Extracted data entries:

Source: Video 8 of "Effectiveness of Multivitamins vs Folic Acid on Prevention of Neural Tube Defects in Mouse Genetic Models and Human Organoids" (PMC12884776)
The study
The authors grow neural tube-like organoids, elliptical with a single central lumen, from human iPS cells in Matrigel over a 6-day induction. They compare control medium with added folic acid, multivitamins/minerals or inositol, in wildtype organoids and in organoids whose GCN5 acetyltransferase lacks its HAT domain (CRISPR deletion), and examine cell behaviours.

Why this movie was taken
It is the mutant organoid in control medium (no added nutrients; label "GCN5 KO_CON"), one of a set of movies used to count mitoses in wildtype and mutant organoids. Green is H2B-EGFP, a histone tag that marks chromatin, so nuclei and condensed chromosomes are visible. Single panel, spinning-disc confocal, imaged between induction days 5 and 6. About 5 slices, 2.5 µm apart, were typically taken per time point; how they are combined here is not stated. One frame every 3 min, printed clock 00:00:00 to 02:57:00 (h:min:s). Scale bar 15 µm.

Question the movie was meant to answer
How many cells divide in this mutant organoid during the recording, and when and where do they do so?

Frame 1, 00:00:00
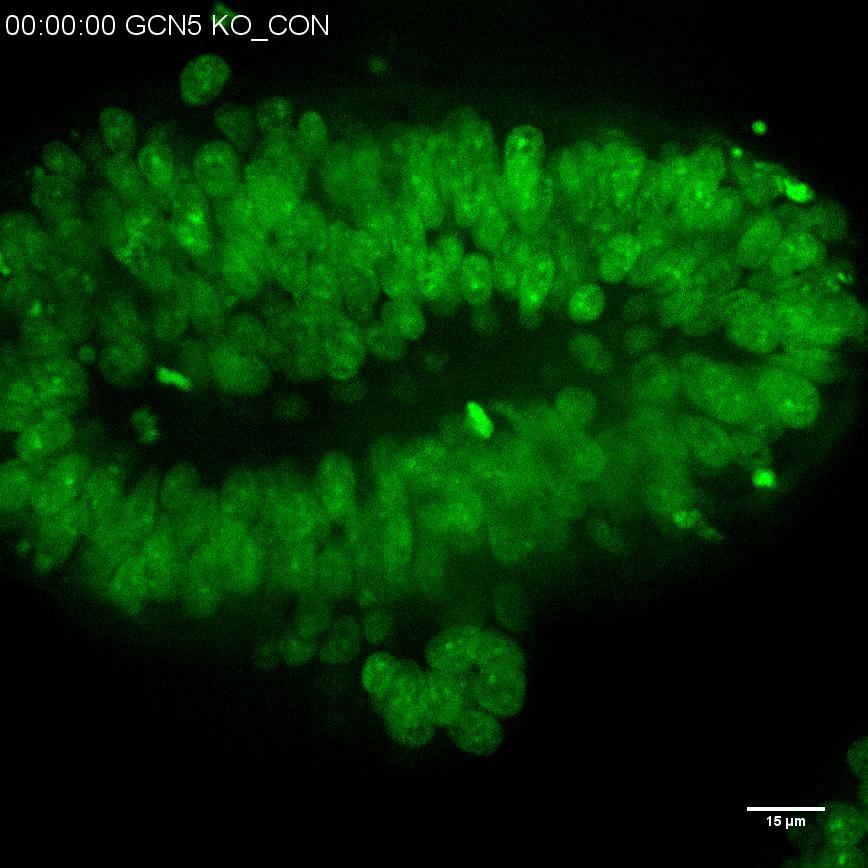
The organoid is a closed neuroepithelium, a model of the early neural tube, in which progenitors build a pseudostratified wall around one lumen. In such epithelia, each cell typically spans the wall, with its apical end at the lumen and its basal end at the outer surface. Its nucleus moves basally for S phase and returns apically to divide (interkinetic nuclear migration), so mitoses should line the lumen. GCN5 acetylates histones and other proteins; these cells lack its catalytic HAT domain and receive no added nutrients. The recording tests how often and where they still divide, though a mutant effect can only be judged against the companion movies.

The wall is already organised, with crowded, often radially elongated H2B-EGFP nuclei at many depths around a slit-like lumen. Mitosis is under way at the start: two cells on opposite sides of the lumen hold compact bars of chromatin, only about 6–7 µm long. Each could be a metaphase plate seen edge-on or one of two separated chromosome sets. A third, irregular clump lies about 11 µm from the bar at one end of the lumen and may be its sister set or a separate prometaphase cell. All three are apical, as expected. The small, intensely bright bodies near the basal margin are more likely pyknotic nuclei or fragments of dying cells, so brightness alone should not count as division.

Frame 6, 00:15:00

### Task prompt
Your answer must be the records above, word for word, with no pictures.

### Written response
Source: Video 8 of "Effectiveness of Multivitamins vs Folic Acid on Prevention of Neural Tube Defects in Mouse Genetic Models and Human Organoids" (PMC12884776)
The study
The authors grow neural tube-like organoids, elliptical with a single central lumen, from human iPS cells in Matrigel over a 6-day induction. They compare control medium with added folic acid, multivitamins/minerals or inositol, in wildtype organoids and in organoids whose GCN5 acetyltransferase lacks its HAT domain (CRISPR deletion), and examine cell behaviours.

Why this movie was taken
It is the mutant organoid in control medium (no added nutrients; label "GCN5 KO_CON"), one of a set of movies used to count mitoses in wildtype and mutant organoids. Green is H2B-EGFP, a histone tag that marks chromatin, so nuclei and condensed chromosomes are visible. Single panel, spinning-disc confocal, imaged between induction days 5 and 6. About 5 slices, 2.5 µm apart, were typically taken per time point; how they are combined here is not stated. One frame every 3 min, printed clock 00:00:00 to 02:57:00 (h:min:s). Scale bar 15 µm.

Question the movie was meant to answer
How many cells divide in this mutant organoid during the recording, and when and where do they do so?

Frame 1, 00:00:00
The organoid is a closed neuroepithelium, a model of the early neural tube, in which progenitors build a pseudostratified wall around one lumen. In such epithelia, each cell typically spans the wall, with its apical end at the lumen and its basal end at the outer surface. Its nucleus moves basally for S phase and returns apically to divide (interkinetic nuclear migration), so mitoses should line the lumen. GCN5 acetylates histones and other proteins; these cells lack its catalytic HAT domain and receive no added nutrients. The recording tests how often and where they still divide, though a mutant effect can only be judged against the companion movies.

The wall is already organised, with crowded, often radially elongated H2B-EGFP nuclei at many depths around a slit-like lumen. Mitosis is under way at the start: two cells on opposite sides of the lumen hold compact bars of chromatin, only about 6–7 µm long. Each could be a metaphase plate seen edge-on or one of two separated chromosome sets. A third, irregular clump lies about 11 µm from the bar at one end of the lumen and may be its sister set or a separate prometaphase cell. All three are apical, as expected. The small, intensely bright bodies near the basal margin are more likely pyknotic nuclei or fragments of dying cells, so brightness alone should not count as division.

Frame 6, 00:15:00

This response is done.